Top BBA Schools in Connecticut

By | April 27, 2018

We have found 5 undergraduate business schools in Connecticut that offer full-time BBA programs leading to a Bachelor of Business Administration degree. Check the following list to see acceptance rate, in-state and out-of-state tuition as well as total enrollment for each of Connecticut BBA colleges.

  • CAMPINGSHIP: Historical and genealogical overview of state Connecticut. Includes population and religion as well as landmarks and major counties in Connecticut.

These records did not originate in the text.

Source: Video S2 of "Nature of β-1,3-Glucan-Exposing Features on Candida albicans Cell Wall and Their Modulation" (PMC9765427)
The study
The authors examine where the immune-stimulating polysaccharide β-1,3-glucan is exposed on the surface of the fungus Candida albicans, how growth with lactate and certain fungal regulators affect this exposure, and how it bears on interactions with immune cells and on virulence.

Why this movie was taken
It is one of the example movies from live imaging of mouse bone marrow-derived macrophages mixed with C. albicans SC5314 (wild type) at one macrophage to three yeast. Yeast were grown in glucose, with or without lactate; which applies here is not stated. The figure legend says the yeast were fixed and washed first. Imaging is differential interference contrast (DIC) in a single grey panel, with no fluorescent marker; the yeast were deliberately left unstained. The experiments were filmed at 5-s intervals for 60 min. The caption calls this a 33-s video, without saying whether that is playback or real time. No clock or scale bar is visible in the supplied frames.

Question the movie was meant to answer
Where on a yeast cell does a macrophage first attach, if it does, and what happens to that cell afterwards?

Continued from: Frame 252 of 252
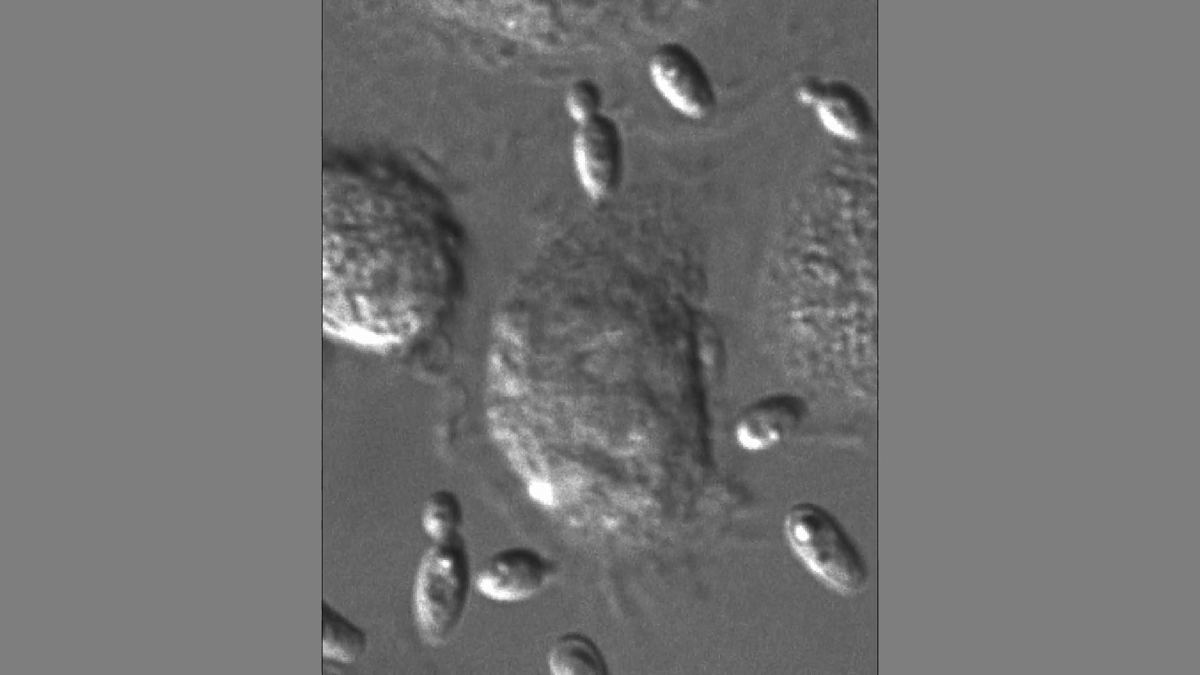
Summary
Macrophages take up yeast by binding wall sugars through receptors such as Dectin-1, then pushing an actin-based cup around the target; in other work, mannan masks much of the glucan. Here no yeast was engulfed, but one appears to become attached. Early on (frames 1–56), a bud lay against the central macrophage's lower left margin, and a raised fold of the macrophage's lower right flap met the end of a budless yeast; both contacts were gone at frame 57. Those losses were not filmed: all four macrophages change texture at once between frames 56 and 57, by as much as over roughly 40–55 ordinary frames, so the recording has a gap. A second mother's far pole reached the upper margin by frame 106, slid along it, then settled there from about frame 141 to the end while its bud kept swinging. A lone yeast, which came into focus as if sinking early on, repeatedly approached and left the right margin (frames 157–252). The macrophages kept remodelling folds and lobes. The yeast rocked and drifted without obvious growth, as fixed cells would. Frame numbers are the only safe times: one frame per 5 s would give about 21 min plus the gap, but that mapping is unconfirmed.

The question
The movie answers partly. The best-supported attachment is at a mother's pole opposite its bud, at the central macrophage's upper margin. From frame 141 the pair turns about that pole: over intervals of ten frames the pole typically moves about a third as far as the bud, whereas other yeast, and this pair earlier, turn nearer their middles. A small point of membrane meets the pole, but no cup follows and the yeast is not ingested. C. albicans yeast bud in a bipolar pattern (PMC4881018) and dectin-1 staining gathers around bud and birth scars as well as at small foci (PMC7343991), so the pole could carry a scar; unlabelled DIC shows neither scar nor glucan, and friction with the dish is not excluded. The other candidates (the lower left bud, the budless yeast at the lower right flap, the lone yeast on the right) were transient. Another budded yeast stays beside the right-hand macrophage, but its swings argue against a fixed tether at the bud.

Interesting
1. Fine strands run between the macrophages and end near several yeast, including the bud of the right-hand pair (106, 187) and the neck region of the upper pair (57–95), which swung across its strand without being pulled. They could be filopodia sampling yeast, bridges between cells or passive retraction fibres. I am confident of the strands, but not of adhesion. Imaging labelled actin and membrane while pulling yeast with optical tweezers would test this.

2. The central macrophage remodels folds on its right side while its body barely moves, including where no yeast lies. The lower right fold sharpened while a yeast lay against it and had flattened once that yeast was gone, but one example cannot separate response from coincidence. Constitutive ruffling or macropinocytosis would explain the rest. I am fairly confident of the pattern, not the cause. Fluorescent dextran uptake, with and without actin inhibition, would help.

3. The upper mother's pole changes from a sliding to a nearly fixed end beside the macrophage. This may be adhesion stalled before a cup forms. Confidence is moderate for restraint and low for the receptor. Adding gentle flow, blocking Dectin-1 or mannan receptors, staining scars and imaging a Syk reporter would test it.

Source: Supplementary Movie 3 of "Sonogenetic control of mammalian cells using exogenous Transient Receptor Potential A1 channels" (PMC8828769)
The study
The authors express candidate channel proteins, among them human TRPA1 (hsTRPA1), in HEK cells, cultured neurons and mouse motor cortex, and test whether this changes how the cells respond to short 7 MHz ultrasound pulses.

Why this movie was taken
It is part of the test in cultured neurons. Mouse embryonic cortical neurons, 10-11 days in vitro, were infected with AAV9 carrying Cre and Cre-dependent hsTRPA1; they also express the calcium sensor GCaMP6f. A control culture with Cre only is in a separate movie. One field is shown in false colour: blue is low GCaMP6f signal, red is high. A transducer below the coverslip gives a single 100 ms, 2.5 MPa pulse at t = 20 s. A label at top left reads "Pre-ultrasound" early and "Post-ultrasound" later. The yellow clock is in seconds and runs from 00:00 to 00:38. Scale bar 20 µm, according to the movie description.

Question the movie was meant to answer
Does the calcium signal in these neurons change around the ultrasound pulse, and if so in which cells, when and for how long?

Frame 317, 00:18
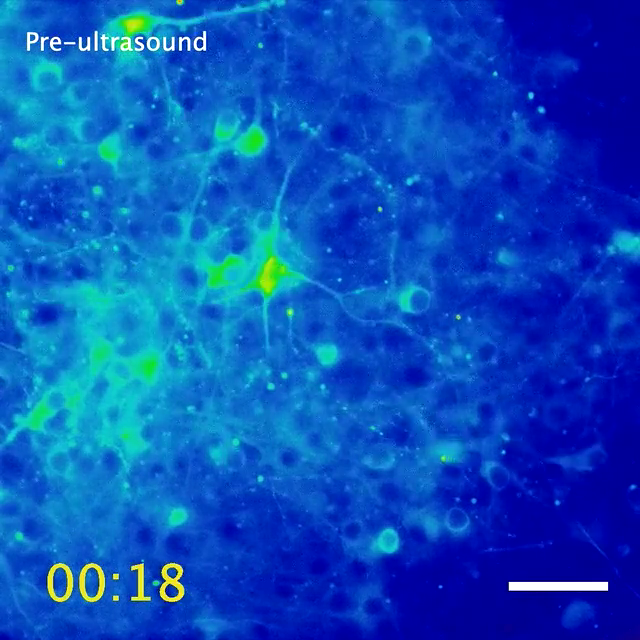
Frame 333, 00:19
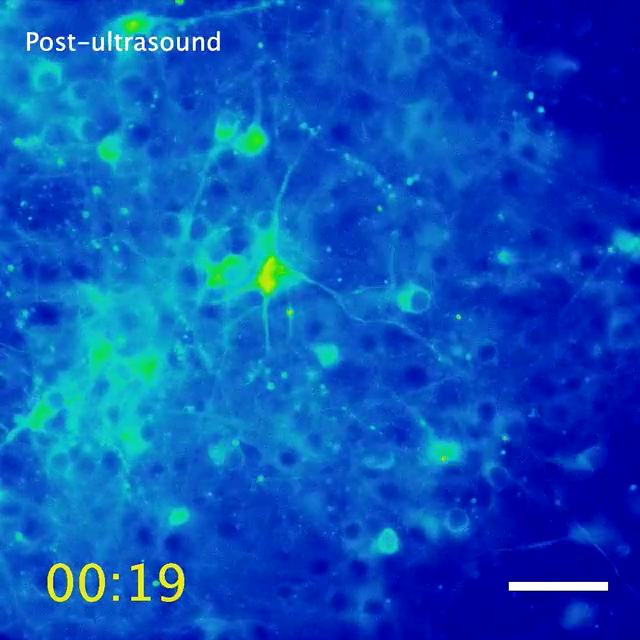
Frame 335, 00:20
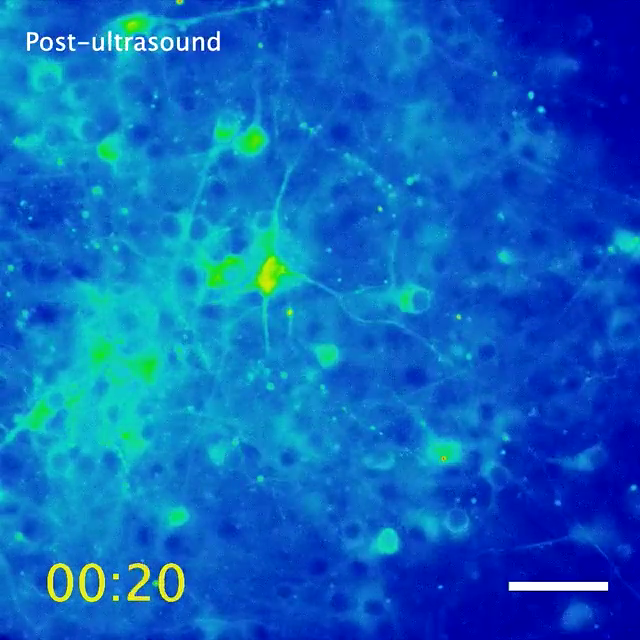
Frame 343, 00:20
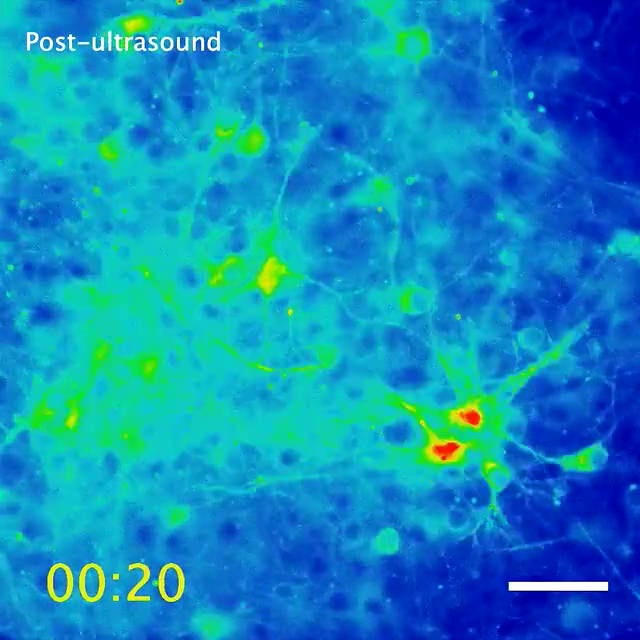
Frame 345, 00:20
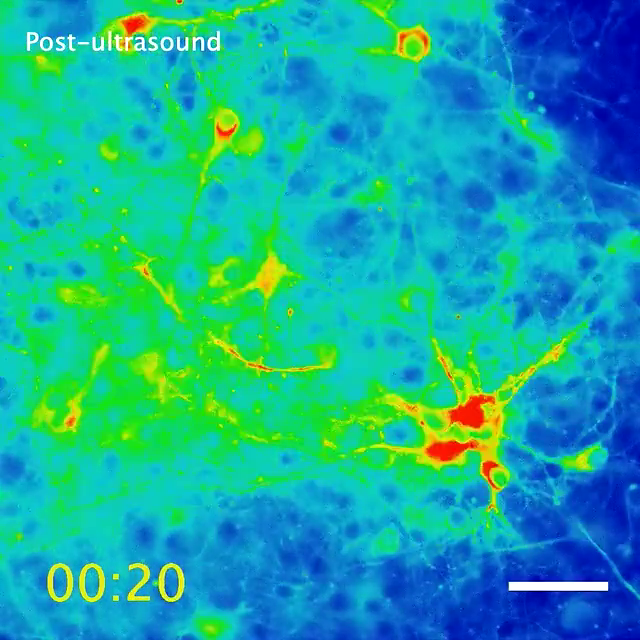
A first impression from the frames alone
Recruitment order appears to reverse between the burst before the pulse and the surge after it. Seen: at the start of the second burst (frame 317) the upper-margin neuron and the multipolar neuron are already clearly raised, while the sparse-edge soma is only a faint blur that strengthens by frame 333. After the label change the order turns round. By frame 343 the sparse-edge somata are at the top of the scale, while the multipolar and upper-margin cells have gained little, reaching it only by about frame 349. Inference: if the surge were simply the fading burst flaring up again, the same cells might be expected to lead. A changed starting point favours a new trigger, such as TRPA1 current in cluster cells. It also weakens my summary's emphasis on shared leaders. Alternatives are that cells which had just fired hard were held back by calcium-activated potassium current or synaptic depression, or that spontaneous bursts start at varying sites.

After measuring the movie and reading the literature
Ultrasound burst starts in a different neuron
In one dish of TRPA1 neurons, the single burst at the ultrasound pulse was led by a different neuron from the burst that began 1.3 s earlier, but that neuron also fired early in both spontaneous bursts, so the starting cell changed without a general reversal of order.

The first reader proposed that the order of recruitment reverses between the burst before the ultrasound pulse and the surge after it, favouring a new trigger such as TRPA1 current in cluster cells. The limits come first: one pulse, two spontaneous bursts, no synaptic blocker, no TRPA1 tag. Cause and mechanism are untested.

The change of leader is seen. In the pre-pulse burst the upper-margin neuron is first of 89 sites; the cluster soma is 13th and the multipolar neuron 14th, practically tied. At the pulse the cluster soma is first of 161 sites, the upper-margin neuron 20th and the multipolar neuron 159th. The cluster soma leads by about 0.2 s and 0.5 s at every threshold tried. Its lead over the upper-margin neuron survives neuropil subtraction; the multipolar delay cannot be checked that way.

A general reversal is not seen. In the earlier spontaneous burst the cluster soma (10th of 69) already precedes the multipolar neuron (67th). Across sites the orders of pre-pulse burst and surge are unrelated (rho -0.08, p=0.44; local +0.30, p=0.12). A negative correlation found first came from a field-wide brightness step at the pulse, which the Cre-only movie also shows.

Holding back of cells that had just fired is a weak main explanation: the cluster soma had fired nearly as strongly as the upper-margin neuron, and prior amplitude does not predict onset (rho -0.09).

A starting cell set by the pulse is the best reading, at about even odds. The cluster soma starts within about one sampled frame of the step, and the median site follows 0.4 s later. In Movie 5, order is conserved in all ten pairs of five pulses, also with neuropil and amplitude removed (rho 0.63-0.88), although the very first cell alternates. But Movie 5 has no spontaneous burst, so its order may be the network's usual one. And the lead soma of Movie 3 was early in 3 of 3 events, so it may just be excitable. TRPA1 is not singled out: in the control, one spontaneous event and one pulse also start in different places.

The paper reports direct activation with partial TTX block and plots broad latencies, but in the parts read gives no recruitment order. That burst order depends on the trigger's site is known from electrodes, though other work finds evoked and spontaneous orders alike. Direct ultrasound excitation without added channels is known too. What remains is one ultrasound example of a known kind. Many pulses at random delays, with tagged TRPA1 and with and without CNQX and AP5, would decide.

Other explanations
1. Bursts start at varying sites and this is one more. For: the 2 spontaneous bursts have different leaders; with neuropil subtracted 0 of 3 event pairs in Movie 3 shows a significant shared order (rho 0.21, 0.14, 0.30). Against: onset within about one sampled frame of the pulse-linked step; order repeats in Movie 5. About 30%.

2. An excitable cell that joins early in any burst is simply first to respond to a diffuse stimulus (no special TRPA1 expression). For: early rank in 3 of 3 events. Against: does not by itself explain why the upper-margin neuron, leader just before, waits 4 frames. Compatible with a pulse trigger; counted within the 50%.

3. Cells that had just fired were held back. For: upper-margin and multipolar neurons fired before and are later. Against: the cluster soma fired too (rise 81 against 100 and about 60) and leads; prior amplitude does not predict surge onset over sites (rho -0.09, p=0.26). About 15% as the main cause.

4. Optical or display artefact. For: real field step and softer focus at the pulse, nonlinear scale, clipping; the multipolar delay is not recoverable locally. Against for the lead itself: rise confined to a soma and dendrite, survives local subtraction, image shift 0.1 px or less. About 5%.

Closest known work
Nearest: PMC3704672 (opened in full). Electrically stimulated rat cortical cultures: several burst leaders and directions, evoked order depends on stimulating site relative to the leaders. Same: starting site follows the trigger. Differs: electrodes, a defined stimulus site, many bursts. What is left as new: one example with ultrasound and imaging.
PMC5567348 (passages opened): evoked and spontaneous rank orders remarkably similar whatever the stimulus site, once the early direct component is set aside. This speaks against reading a different order as the rule.
PMC8789820 (passages opened): ultrasound excites wild-type cortical neurons after about 200 ms, little affected by AP5/CNQX; so direct excitation is known and needs no added TRPA1.
PMC3240556 (abstract opening only): localised burst initiation sites. PMC13433133 (abstract opening only): stimulation and burst initiation zones.

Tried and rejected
General reversal: a first comparison gave rho -0.25, p=0.018, but with frame 331 as baseline it included the optical step; with frame 335 it is -0.08, p=0.44.
Similarity of the two spontaneous bursts (rho 0.46): lost with neuropil subtraction (0.21, p=0.44, n=16).
Movie 5 order as an amplitude effect: larger responders do cross earlier (rho -0.26 to -0.45), but removing amplitude leaves 0.63-0.88 (neuropil-subtracted).
Fixed single leader in Movie 5: rejected, the first cell alternates among 2-3 cells.
Multipolar delay with neuropil subtraction: no measurable rise, so undecided.
Splicing or drift at frames 325-345: shift 0.1 px or less. Movie 4 has abrupt uniform brightness jumps at frames 69 and 322-323; its absolute levels were not used.

List of Best Undergraduate Business Schools in Connecticut

Rank Undergraduate Business Schools
1 University of Connecticut
2131 Hillside Road, Unit 3088 Storrs, CT 06269
In-State Tuition: $10,416
Out-of-State Tuition: $26,880
Application Deadline: Feb 1
Acceptance Rate: 49.7%
School Setting: rural
Total Enrollment: 17,008University of Connecticut Undergraduate Business
2 United States Coast Guard Academy
15 Mohegan Avenue New London, CT 06320
In-State Tuition: $0
Out-of-State Tuition: $0
Application Deadline: Feb 1
Acceptance Rate: 24.6%
School Setting: suburban
Total Enrollment: 973United States Coast Guard Academy Undergraduate Business
3 Fairfield University
1073 N. Benson Road Fairfield, CT 06824
In-State Tuition: $39,040
Out-of-State Tuition: $39,040
Application Deadline: Jan 15
Acceptance Rate: 64.7%
School Setting: suburban
Total Enrollment: 3,886Fairfield University Undergraduate Business
4 Quinnipiac University
275 Mount Carmel Avenue Hamden, CT 06518
In-State Tuition: $34,250
Out-of-State Tuition: $34,250
Application Deadline: Feb 1
Acceptance Rate: 60.2%
School Setting: suburban
Total Enrollment: 5,971
5 University of Hartford
200 Bloomfield Avenue West Hartford, CT 06117
In-State Tuition: $29,852
Out-of-State Tuition: $29,852
Application Deadline: rolling admission
Acceptance Rate: 68.4%
School Setting: suburban
Total Enrollment: 5,516

Early History of Connecticut

On the territory of the modern state of Connecticut, by the time the first European colonists appeared, the Indians of the Algonquian people, the Mohegans, lived. At the beginning of the 17th century, the Pequot Indians broke away from the Mohegan and occupied a dominant position.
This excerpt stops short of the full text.